## THE TASK
Return exactly the listing's lines, from its first line to the line holding "Frame 1, 00:00 min", ends included.

________________

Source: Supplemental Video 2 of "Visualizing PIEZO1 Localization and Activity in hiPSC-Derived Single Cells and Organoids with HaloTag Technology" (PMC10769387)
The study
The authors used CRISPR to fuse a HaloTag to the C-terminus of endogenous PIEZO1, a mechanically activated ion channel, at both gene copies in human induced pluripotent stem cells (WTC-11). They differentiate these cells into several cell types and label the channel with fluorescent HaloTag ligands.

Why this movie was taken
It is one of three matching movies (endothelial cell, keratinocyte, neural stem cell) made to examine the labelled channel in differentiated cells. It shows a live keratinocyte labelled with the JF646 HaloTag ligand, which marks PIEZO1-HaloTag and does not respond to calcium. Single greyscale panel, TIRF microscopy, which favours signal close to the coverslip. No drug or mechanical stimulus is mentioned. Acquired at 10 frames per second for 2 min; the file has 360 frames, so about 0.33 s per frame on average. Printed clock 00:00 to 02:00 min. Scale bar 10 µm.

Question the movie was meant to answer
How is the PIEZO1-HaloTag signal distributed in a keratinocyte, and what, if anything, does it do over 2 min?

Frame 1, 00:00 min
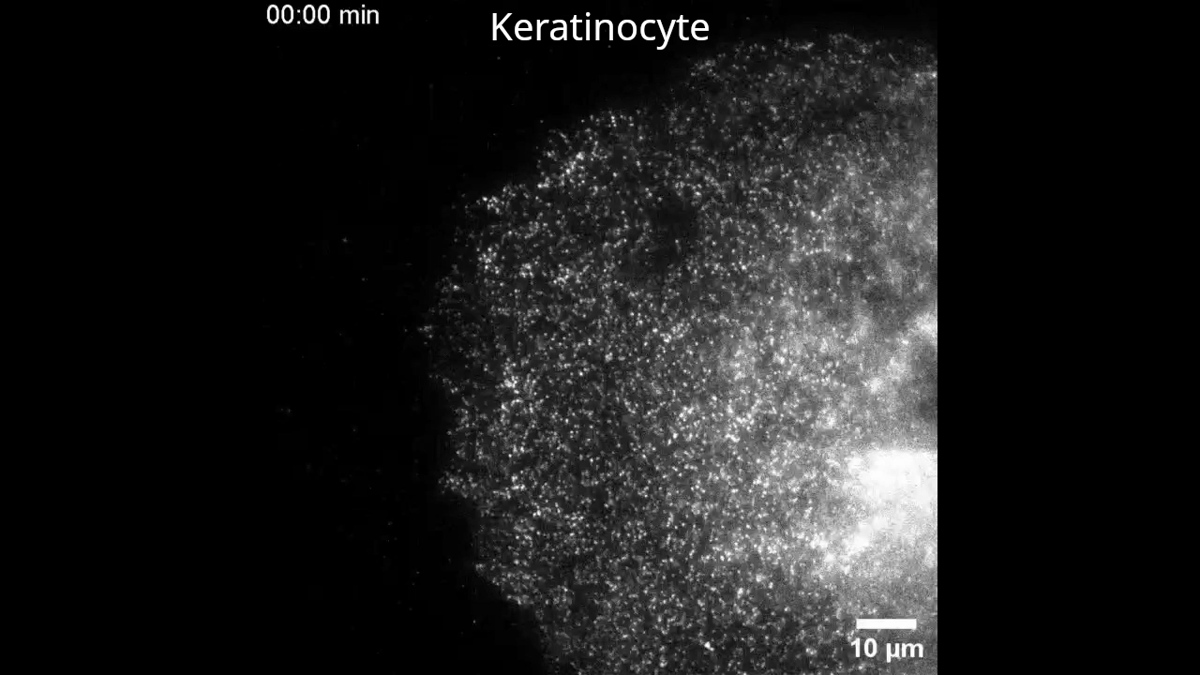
A keratinocyte, an epidermal cell built to spread and migrate, carries PIEZO1 in its membranes. PIEZO1 is a trimeric channel that membrane tension opens, letting in calcium and other cations. Because both gene copies carry the HaloTag, the JF646 signal reports channel at its native expression level, and it shows where PIEZO1 is, not whether it is open. In mouse keratinocytes, PIEZO1 enrichment comes and goes at the wound edge, where it promotes retraction and slows closure (PMC8577841). Here the cell is unstimulated, so the movie asks how the channels are arranged and whether they move on their own.

At the start the cell is broadly spread, with only part of it in view. PIEZO1 forms roughly two thousand resolvable puncta, about one per 4 µm² across the thin, adherent periphery and probably mostly in the basal membrane; each may hold one channel or several. Puncta are locally denser in patches near the scalloped free margin, but form no continuous edge band. Toward the thicker cell centre they overlie haze and a saturated patch beside a dark zone, possibly the nucleus. This glow could be PIEZO1 in ER, Golgi or endosomes, or autofluorescence caught by imperfect TIRF, so it cannot be read as more surface channel. One frame cannot show mobility.

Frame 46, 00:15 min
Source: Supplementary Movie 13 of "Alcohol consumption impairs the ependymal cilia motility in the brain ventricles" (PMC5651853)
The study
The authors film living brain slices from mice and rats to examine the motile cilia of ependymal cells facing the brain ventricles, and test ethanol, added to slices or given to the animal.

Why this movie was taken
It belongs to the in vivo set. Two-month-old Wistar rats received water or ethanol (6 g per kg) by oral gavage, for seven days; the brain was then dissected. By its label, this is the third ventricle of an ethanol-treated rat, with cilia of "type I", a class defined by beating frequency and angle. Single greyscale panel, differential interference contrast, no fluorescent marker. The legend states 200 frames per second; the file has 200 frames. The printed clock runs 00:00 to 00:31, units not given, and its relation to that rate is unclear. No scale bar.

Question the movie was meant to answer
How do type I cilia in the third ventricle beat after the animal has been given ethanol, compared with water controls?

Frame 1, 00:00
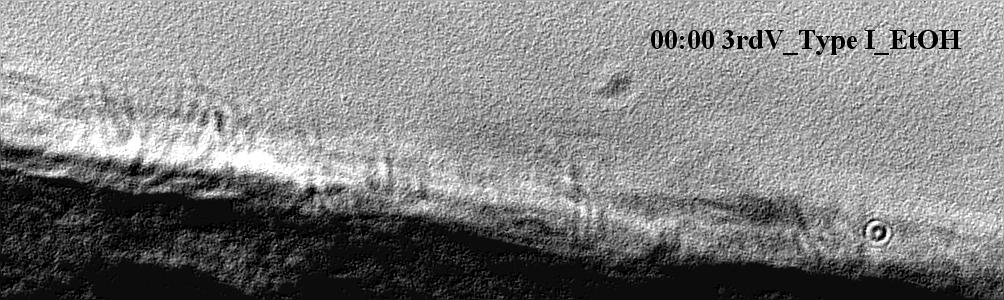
This is the wall of a rat's third ventricle in profile: the thick brain tissue is the dense side, the open fluid space lies opposite, and between them ependymal cells raise tufts of motile cilia into the fluid. In ependyma generally, each cell carries dozens of cilia, anchored by basal bodies aligned in one direction. Inside each 9+2 axoneme, dynein arms burn ATP to slide neighbouring microtubule doublets; because the doublets are linked and anchored, sliding becomes bending, with a power stroke and a recovery stroke that push cerebrospinal fluid along the wall.

By its label, this animal received ethanol by gavage, so the test is whether repeated exposure leaves a lasting change in the beat, for instance through dynein regulation or ATP supply. In ciliated airway, brief ethanol speeds beating and prolonged exposure blunts that response, so either direction is plausible.

At this instant the cilia still stand on the surface as fine, mostly upright streaks, grouped in patches with sparser stretches between, so the border has not been stripped bare. Some apparent gaps may be cilia out of focus. A round particle and a fainter fleck lie in the fluid and could report flow. One still cannot show whether the cilia are beating.

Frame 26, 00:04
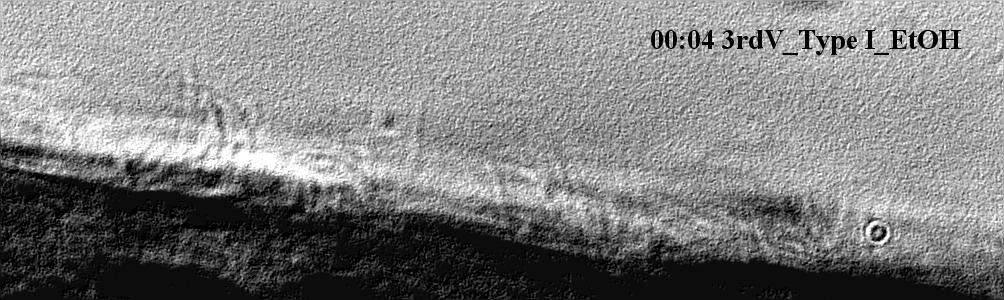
The ependymal cilia are beating, which the opening still could not show. In the middle of the wall, tufts stand upright, fade or lie low, then return as curved or tilted arcs, and the tissue edge beneath them stays put. This fits bending by active dynein, so the motors still have ATP in this ethanol-exposed tissue. Neighbouring tufts differ in posture at the same instant, so they occupy different phases. If 200 frames per second holds, the interval lasts only about an eighth of a second.

One tuft nearer the bright edge seems to hold an upright posture, but it is not stalled: its cilia switch between two neighbouring shapes in nearly every successive frame, so it beats in a small arc close to the fastest rhythm this frame rate can show. Beyond it, at the far end, streaks that vanish come back after about four frames, or 20 milliseconds.

The loose fleck has gone, and small bodies caught in two successive frames jump from the side of the ringed particle toward the far end, so the fluid moves that way. The ringed particle itself never moves and does not report flow.

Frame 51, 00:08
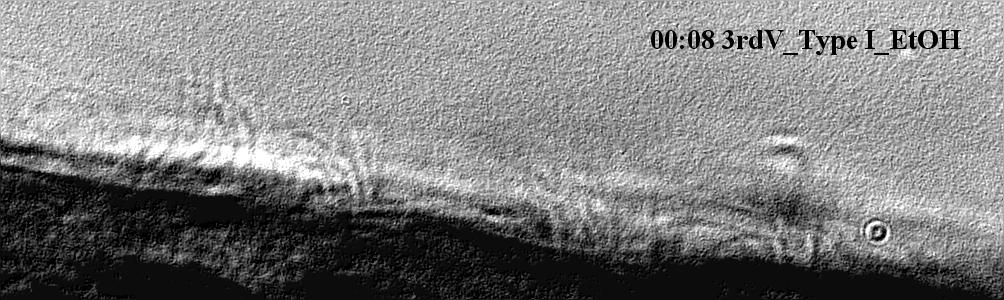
The cilia go on cycling, with no sign over this interval that the beat is failing. In the middle of the wall, successive tufts fan upright, sink toward the surface and rise again while the cell border beneath them stays still, so the axonemes themselves are bending rather than the slice shifting. Tufts a short distance apart reach their upright posture at different moments, which supports different phases, but no crest can be followed from cell to cell, so a metachronal wave remains a guess.

The tuft by the bright edge keeps changing shape: its cilia hook over and straighten again and again. Its bases and overall stance barely move, so it probably bends through a smaller arc, or swings partly toward the viewer.

A bright body now lies above the cilia near the ringed particle, for this single frame, as expected of debris swept past by moving fluid. The dark haze under it has been there from the start and is probably cilia out of focus. Dynein clearly still works after ethanol; whether it works more slowly needs beat counts and the water control.

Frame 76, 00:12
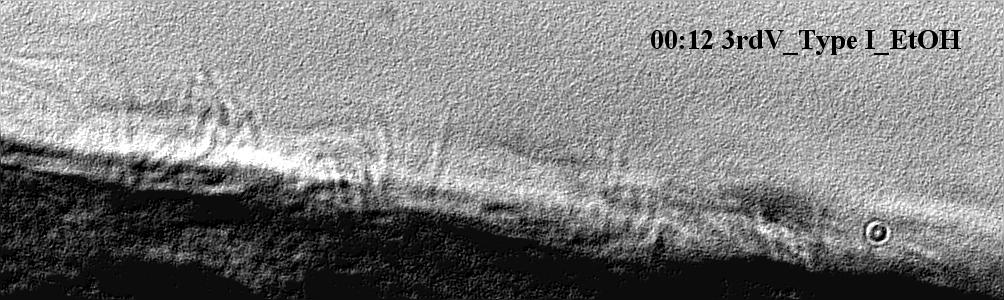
The ependymal cilia keep beating, and some clearly swing through wide arcs, which matters because type I is partly defined by beating angle. At the end of the wall beyond the upright tuft, long cilia stand nearly straight, then are lost, and faint streaks lie nearly parallel to the surface. Such shape changes fit dynein sliding doublets in only part of the axoneme at a time. The far end repeats about every four frames, roughly 20 milliseconds at 200 frames per second, or just under 50 Hz. That is close to the 36 to 48 Hz known for rat ependyma (PMC3555703, PMC10442439), so the stated frame rate is believable. The upright tuft again changes mainly near its tips.

Mid-wall cilia stand up, flatten or loop over, and rise again several times, more slowly and less regularly than the far end, so neighbouring stretches do not share one rhythm. A water control is still needed before any of this can be called slowing.

The bright body is gone within one frame, carried toward the far end, and its place above the cilia is empty again.

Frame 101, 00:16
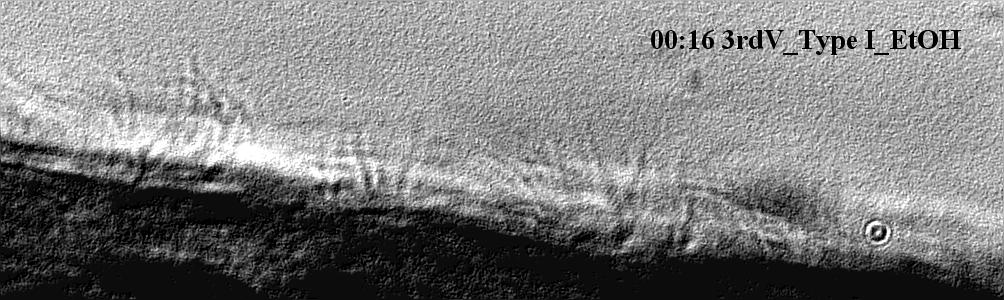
The ependymal cilia keep cycling, and the mid-wall stretch passes through nearly its whole range of postures: a fan stands up, hooks over, lies almost parallel to the surface and stands again. The hooked shape comes back about every six frames, near 30 milliseconds at 200 frames per second, so these cilia complete roughly 33 to 36 beats per second, slower than the far end. Each cilium's dynein therefore still drives wide bends, and the low phase may be the recovery stroke, though stroke direction remains unproven. The upright tuft keeps its stance while cilia beside it, toward the far end, come up, so neighbouring cells still differ in phase and rate.

The fluid is moving too. Large and small bodies step away from the ringed particle toward the far end, drifting slightly off the wall. They cover three to four cilium lengths in each frame, several times the average speed of a cilium tip if frames are 5 milliseconds apart. Current in the bath is therefore a likelier driver than these cilia. Nothing here shows decline after ethanol.

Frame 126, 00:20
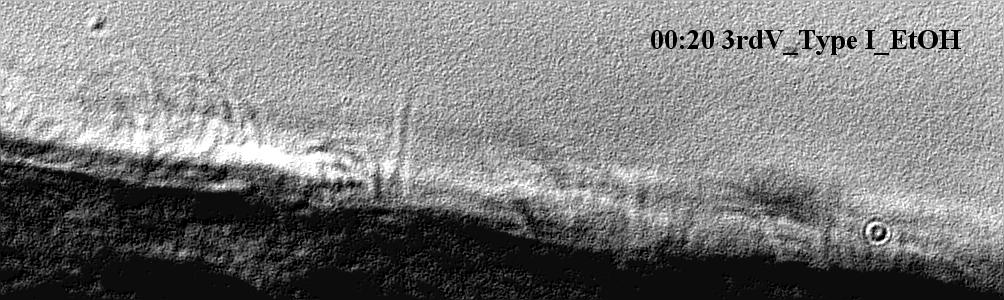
A slender group of ependymal cilia, between the upright tuft and the mid-wall, rises and falls again and again. A pair stands straight, drops, returns as several tilted and slightly curved cilia that spread apart, drops once more and stands straight at the end. The gaps between these risings run from about 20 to 50 milliseconds at 200 frames per second, and the group as a whole shows no single rhythm. Several cilia with different timings, crossing in and out of focus, would give this pattern; so would an irregular beat. Dynein is plainly active here, but this group cannot supply a rate for judging ethanol.

Mid-wall cilia flatten, hook over and fan upright on their own schedule, so phases still differ between cells. The upright tuft keeps its stance while its shape goes on alternating, and looped cilia spread beside it by the end.

The clearest flow event comes early. A large body crosses the ventricle in three successive frames, from above the ringed particle toward the far end, in steps of about three cilium lengths. A smaller one later moves the same way.

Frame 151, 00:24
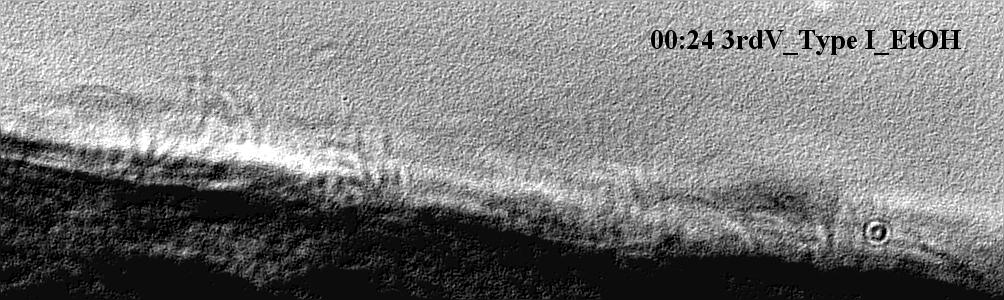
The ependymal cilia keep cycling, and those beyond the upright tuft show distinct shapes within the beat. A long cilium or bundle there arches over, gives way to extended, tilted streaks, is lost, then stands nearly straight and arches again. Because the axoneme alternates between strong curvature and a straighter form, dynein is probably active on opposite sides in turn; which shape belongs to the power stroke is unproven.

Followed frame by frame, the arch returns every four to five frames, about 20 to 25 milliseconds at 200 frames per second, so these cilia beat at roughly 45 to 50 Hz. That is within the range known for rat ependyma, but below the 60 Hz minimum the authors set for type I. One movie cannot say whether ethanol brought it there.

Near the slender pair, cilia tilt, loop and stand again, though shorter and more crowded, while mid-wall fans rise and sink. The upright tuft holds its stance but alternates shape almost every frame. Bending remains vigorous after ethanol. A large body again passes quickly from the ringed-particle side toward the far end.

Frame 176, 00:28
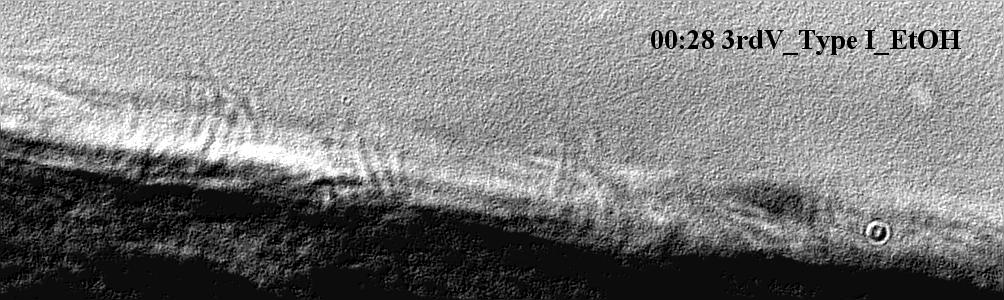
The ependymal cilia at the far end alternate between two postures throughout this interval. Long streaks leaning along the wall appear, give way to short upright streaks, and appear again about four frames later, three or more times in a row. The low shape is therefore one brief phase of each beat, near 20 milliseconds long in all at 200 frames per second, and not a pause. It could be the recovery posture, or several cilia overlapping as they sweep past. Dynein here is restarting the bend on every cycle.

Mid-wall cilia hook over, stand up, lie flat and hook again, with returns every three to six frames and less regularity than the far end. A slender group farther along stands at other moments, so neighbouring cells reach their upright posture at different times and probably at different rates.

Bodies in the fluid go on stepping from the ringed-particle side toward the far end, so the current has kept its direction. Dynein-driven bending remains vigorous after ethanol, and the amount of movement along the wall is about what it was at the start.

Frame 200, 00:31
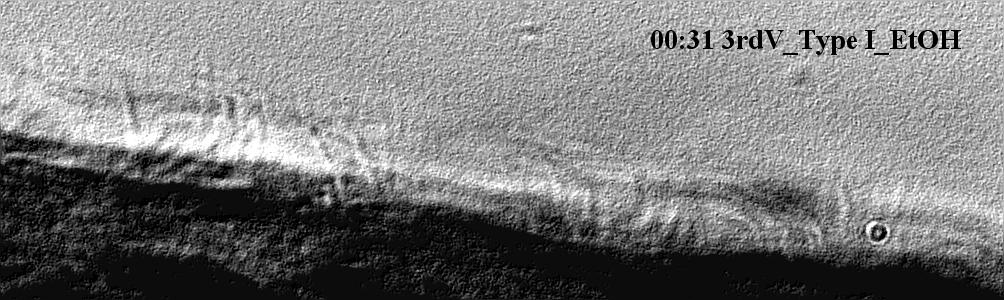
The ependymal cilia at the far end keep alternating between long streaks along the wall and upright or arched cilia, and end as a short upright streak, as expected if dynein keeps restarting the bend. They show no stall.

The neighbouring tuft still switches shape almost every frame, faster than anything else on the wall. Its rhythm lies just below 100 Hz at 200 frames per second, about twice that of the far end. The tuft may truly beat that fast, or pass through the same shape twice per beat; a faster rhythm could also be folded down by the frame rate. The slender group thins, sends up one long straight cilium, stands together as parallel curves, and finally bends over. Mid-wall cilia and those beside the ringed particle follow other timings, so cells still differ in phase.

Ethanol has therefore not abolished beating in this ventricle, and movement in the last frames is within a few per cent of that in the first. Whether frequency or angle changed still requires measured angles, a faster camera and several water controls.

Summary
Ependymal cells of the rat third ventricle raise tufts of motile cilia into the fluid. In motile cilia generally, dynein slides linked axonemal microtubules, which bends the cilium and propels cerebrospinal fluid. From 00:00 to 00:31 the cilia stood, hooked over, flattened and rose again while the tissue edge stayed still, so the axonemes themselves were bending. If 200 frames per second holds, the movie lasts one second, and different stretches keep different rhythms: about 48 Hz at the far end, a weaker 36 Hz in the mid-wall, and no single rate in the slender group. The upright tuft changes shape in almost every frame, near 92 to 97 Hz, which may be a doubled or folded reading. The amount of movement hardly changes from start to end. Drifting bodies travel from the ringed-particle side toward the far end, three to four cilium lengths per frame. The printed clock also reaches 00:31 in two control movies, so it is a poor guide to real time; rates of 36 to 48 Hz, as known for rat ependyma (PMC3555703, PMC10442439), favour 200 frames per second.

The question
This movie answers the question only partly. Cilia labelled as ethanol-treated still beat repeatedly and bend strongly, with no decline over the second filmed. Far-end cilia (00:24 to 00:31) and the mid-wall (00:12 to 00:16) beat at about 48 and 36 Hz, below the 60 Hz minimum set for type I, which would fit slowing but does not prove it. In the one third-ventricle type I water control compared, tufts gave peaks near 30, 37 and 63 Hz, and the 37 Hz peak may come from tissue shaking near 19 Hz. The two movies therefore overlap. At 200 frames per second, beats above 100 Hz would also be misread. Angles were not measured. The file supplied as Movie 12 is labelled as the type II control that legend 13 describes, so the two files were probably exchanged and the ethanol label here is likely right. An answer needs faster filming and several animals per group.

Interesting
First, neighbouring stretches differ in rate as well as phase (far end against mid-wall, 00:12 to 00:16). Cells at different rates cannot hold a fixed lag, so one wave along the whole wall is unlikely. Partly shared phase at the far end hints at local coupling, though long overlapping cilia could mimic it. I am fairly sure of the rates, not of coupling. Space-time plots in more viscous medium could test it.

Second, the tuft near the bright edge alternates about twice as fast as the far end, through a small arc. It may be a genuinely faster, narrower beat, nearer to the type I definition, or a slower beat seen twice per cycle with its plane tilted toward the viewer. Filming at 500 or more frames per second and several focal planes would decide.

Third, the fluid moves several times faster than cilium tips should at 200 frames per second, and in one direction. Bath current is my first guess; a longer frame interval than stated is the alternative. My confidence in direction is high, in cause low. Tracking beads with the perfusion stopped, and in slices whose cilia are paralysed, could tell.

________________

## OUTPUT BELOW
Source: Supplemental Video 2 of "Visualizing PIEZO1 Localization and Activity in hiPSC-Derived Single Cells and Organoids with HaloTag Technology" (PMC10769387)
The study
The authors used CRISPR to fuse a HaloTag to the C-terminus of endogenous PIEZO1, a mechanically activated ion channel, at both gene copies in human induced pluripotent stem cells (WTC-11). They differentiate these cells into several cell types and label the channel with fluorescent HaloTag ligands.

Why this movie was taken
It is one of three matching movies (endothelial cell, keratinocyte, neural stem cell) made to examine the labelled channel in differentiated cells. It shows a live keratinocyte labelled with the JF646 HaloTag ligand, which marks PIEZO1-HaloTag and does not respond to calcium. Single greyscale panel, TIRF microscopy, which favours signal close to the coverslip. No drug or mechanical stimulus is mentioned. Acquired at 10 frames per second for 2 min; the file has 360 frames, so about 0.33 s per frame on average. Printed clock 00:00 to 02:00 min. Scale bar 10 µm.

Question the movie was meant to answer
How is the PIEZO1-HaloTag signal distributed in a keratinocyte, and what, if anything, does it do over 2 min?

Frame 1, 00:00 min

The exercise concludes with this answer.